**SUPPLIED RECORDS:**
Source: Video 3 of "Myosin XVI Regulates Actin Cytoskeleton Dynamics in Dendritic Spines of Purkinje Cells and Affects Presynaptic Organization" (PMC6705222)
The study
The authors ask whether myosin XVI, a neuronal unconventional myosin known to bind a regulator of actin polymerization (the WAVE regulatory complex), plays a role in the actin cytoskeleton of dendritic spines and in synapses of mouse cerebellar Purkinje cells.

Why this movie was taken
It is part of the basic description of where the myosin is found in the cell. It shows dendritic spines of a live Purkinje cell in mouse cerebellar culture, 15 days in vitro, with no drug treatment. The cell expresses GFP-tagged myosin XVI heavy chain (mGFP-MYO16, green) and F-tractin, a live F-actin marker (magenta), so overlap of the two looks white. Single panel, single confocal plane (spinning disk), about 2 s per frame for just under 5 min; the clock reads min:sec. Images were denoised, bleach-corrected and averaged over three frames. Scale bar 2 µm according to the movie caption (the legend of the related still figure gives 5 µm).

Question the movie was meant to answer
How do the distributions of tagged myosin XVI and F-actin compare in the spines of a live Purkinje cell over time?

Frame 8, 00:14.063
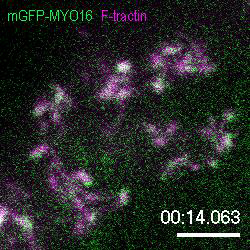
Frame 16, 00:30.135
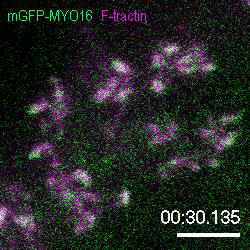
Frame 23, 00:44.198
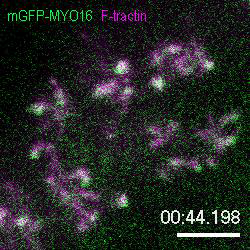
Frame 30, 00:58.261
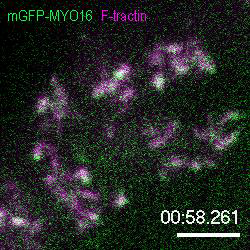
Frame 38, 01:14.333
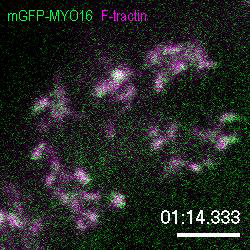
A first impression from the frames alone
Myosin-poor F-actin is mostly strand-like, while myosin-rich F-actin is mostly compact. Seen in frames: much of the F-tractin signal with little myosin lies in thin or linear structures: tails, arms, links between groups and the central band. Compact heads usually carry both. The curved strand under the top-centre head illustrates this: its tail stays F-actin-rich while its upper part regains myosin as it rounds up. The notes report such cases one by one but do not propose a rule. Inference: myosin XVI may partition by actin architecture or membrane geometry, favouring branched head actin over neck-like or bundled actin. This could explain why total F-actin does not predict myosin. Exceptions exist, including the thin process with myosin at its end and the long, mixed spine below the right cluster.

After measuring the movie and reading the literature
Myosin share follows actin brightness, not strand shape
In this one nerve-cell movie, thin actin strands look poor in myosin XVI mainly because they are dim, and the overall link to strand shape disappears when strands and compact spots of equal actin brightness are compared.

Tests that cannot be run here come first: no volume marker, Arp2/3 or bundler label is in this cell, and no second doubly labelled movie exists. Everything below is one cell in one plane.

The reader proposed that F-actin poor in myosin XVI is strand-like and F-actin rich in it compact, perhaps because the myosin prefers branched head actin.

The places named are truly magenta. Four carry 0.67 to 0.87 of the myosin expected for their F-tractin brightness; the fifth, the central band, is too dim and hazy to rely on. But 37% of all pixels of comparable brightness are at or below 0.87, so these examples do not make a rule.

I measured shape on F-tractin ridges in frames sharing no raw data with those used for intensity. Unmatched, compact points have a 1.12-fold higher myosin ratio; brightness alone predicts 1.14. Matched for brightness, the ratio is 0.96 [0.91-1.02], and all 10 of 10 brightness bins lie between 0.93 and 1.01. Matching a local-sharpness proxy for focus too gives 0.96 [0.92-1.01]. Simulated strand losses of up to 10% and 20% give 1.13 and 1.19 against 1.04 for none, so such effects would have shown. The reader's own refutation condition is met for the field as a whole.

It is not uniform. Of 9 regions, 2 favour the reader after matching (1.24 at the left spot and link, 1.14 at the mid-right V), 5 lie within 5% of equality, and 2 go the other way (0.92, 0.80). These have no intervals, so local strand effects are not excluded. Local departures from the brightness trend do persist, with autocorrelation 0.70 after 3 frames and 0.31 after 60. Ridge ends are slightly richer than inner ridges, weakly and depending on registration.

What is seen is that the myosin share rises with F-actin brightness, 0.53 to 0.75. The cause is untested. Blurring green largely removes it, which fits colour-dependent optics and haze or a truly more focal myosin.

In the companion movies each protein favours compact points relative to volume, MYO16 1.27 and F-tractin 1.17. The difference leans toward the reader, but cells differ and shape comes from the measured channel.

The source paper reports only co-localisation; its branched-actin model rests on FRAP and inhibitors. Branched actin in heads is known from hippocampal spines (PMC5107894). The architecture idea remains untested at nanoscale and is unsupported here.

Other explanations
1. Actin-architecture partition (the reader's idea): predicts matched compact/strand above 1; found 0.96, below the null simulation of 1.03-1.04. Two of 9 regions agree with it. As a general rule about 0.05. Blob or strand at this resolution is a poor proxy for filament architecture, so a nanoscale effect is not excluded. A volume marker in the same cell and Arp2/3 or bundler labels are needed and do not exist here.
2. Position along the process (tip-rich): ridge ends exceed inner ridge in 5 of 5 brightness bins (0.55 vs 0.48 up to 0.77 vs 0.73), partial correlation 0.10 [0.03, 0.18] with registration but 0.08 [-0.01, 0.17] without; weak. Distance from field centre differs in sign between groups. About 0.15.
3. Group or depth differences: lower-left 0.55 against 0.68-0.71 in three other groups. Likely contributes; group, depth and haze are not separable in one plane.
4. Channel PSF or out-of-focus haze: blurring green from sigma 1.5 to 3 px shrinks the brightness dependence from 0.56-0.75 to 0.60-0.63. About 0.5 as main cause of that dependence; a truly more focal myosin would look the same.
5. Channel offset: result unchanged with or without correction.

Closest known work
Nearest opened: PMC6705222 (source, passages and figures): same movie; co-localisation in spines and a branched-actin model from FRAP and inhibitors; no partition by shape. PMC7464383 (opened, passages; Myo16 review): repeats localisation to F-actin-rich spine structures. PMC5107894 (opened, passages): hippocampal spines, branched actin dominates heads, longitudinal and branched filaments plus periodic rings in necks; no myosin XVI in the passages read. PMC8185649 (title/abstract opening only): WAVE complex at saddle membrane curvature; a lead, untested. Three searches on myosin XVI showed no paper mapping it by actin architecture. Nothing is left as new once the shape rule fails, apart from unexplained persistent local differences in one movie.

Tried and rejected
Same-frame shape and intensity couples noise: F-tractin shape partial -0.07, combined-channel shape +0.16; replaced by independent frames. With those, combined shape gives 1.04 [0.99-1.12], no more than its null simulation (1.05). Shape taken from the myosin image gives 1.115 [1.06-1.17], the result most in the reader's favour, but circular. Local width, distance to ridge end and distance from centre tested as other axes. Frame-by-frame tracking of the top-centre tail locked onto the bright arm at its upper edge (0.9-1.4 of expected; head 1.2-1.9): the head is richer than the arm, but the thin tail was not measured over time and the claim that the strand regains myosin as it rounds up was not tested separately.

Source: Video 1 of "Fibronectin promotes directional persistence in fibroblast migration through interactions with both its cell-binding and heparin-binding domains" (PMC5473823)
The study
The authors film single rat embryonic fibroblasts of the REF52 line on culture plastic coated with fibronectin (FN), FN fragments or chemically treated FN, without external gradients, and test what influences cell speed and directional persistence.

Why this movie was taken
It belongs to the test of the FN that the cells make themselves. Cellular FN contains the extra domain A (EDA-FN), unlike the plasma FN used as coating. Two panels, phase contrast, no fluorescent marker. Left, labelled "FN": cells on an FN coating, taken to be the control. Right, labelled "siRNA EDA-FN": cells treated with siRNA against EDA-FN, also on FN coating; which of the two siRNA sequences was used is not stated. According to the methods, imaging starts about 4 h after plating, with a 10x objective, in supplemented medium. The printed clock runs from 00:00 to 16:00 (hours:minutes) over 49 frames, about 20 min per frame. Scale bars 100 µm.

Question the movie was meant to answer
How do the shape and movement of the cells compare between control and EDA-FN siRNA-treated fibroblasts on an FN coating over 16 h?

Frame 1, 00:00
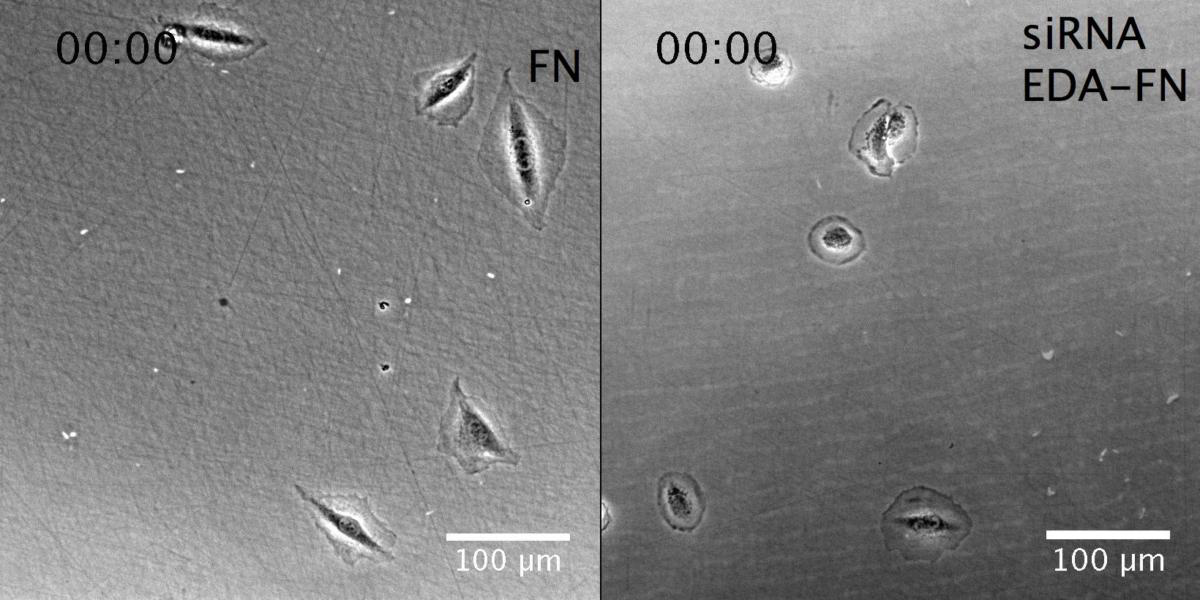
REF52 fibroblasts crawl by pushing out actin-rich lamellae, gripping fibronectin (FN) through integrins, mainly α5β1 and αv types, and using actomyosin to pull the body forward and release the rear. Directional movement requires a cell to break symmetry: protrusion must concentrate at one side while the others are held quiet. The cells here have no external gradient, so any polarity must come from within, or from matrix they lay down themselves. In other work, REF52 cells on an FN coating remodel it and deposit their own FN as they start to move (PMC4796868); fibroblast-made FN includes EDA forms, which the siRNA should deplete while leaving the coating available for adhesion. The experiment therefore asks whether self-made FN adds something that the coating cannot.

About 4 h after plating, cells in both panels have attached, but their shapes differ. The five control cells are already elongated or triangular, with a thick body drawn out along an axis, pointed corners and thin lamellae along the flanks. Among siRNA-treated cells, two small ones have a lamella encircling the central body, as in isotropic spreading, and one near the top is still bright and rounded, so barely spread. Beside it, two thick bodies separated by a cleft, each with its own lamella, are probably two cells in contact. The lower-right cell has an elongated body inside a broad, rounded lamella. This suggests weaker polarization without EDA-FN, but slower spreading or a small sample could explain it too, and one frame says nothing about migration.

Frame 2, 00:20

**TASK TO CARRY OUT:** Look above for the line with "It is part of" and the line with "Frame 38, 01:14.333". Output those two and everything between them exactly, pictures excluded.

**RESULT FOR THIS EXERCISE:**
It is part of the basic description of where the myosin is found in the cell. It shows dendritic spines of a live Purkinje cell in mouse cerebellar culture, 15 days in vitro, with no drug treatment. The cell expresses GFP-tagged myosin XVI heavy chain (mGFP-MYO16, green) and F-tractin, a live F-actin marker (magenta), so overlap of the two looks white. Single panel, single confocal plane (spinning disk), about 2 s per frame for just under 5 min; the clock reads min:sec. Images were denoised, bleach-corrected and averaged over three frames. Scale bar 2 µm according to the movie caption (the legend of the related still figure gives 5 µm).

Question the movie was meant to answer
How do the distributions of tagged myosin XVI and F-actin compare in the spines of a live Purkinje cell over time?

Frame 8, 00:14.063
Frame 16, 00:30.135
Frame 23, 00:44.198
Frame 30, 00:58.261
Frame 38, 01:14.333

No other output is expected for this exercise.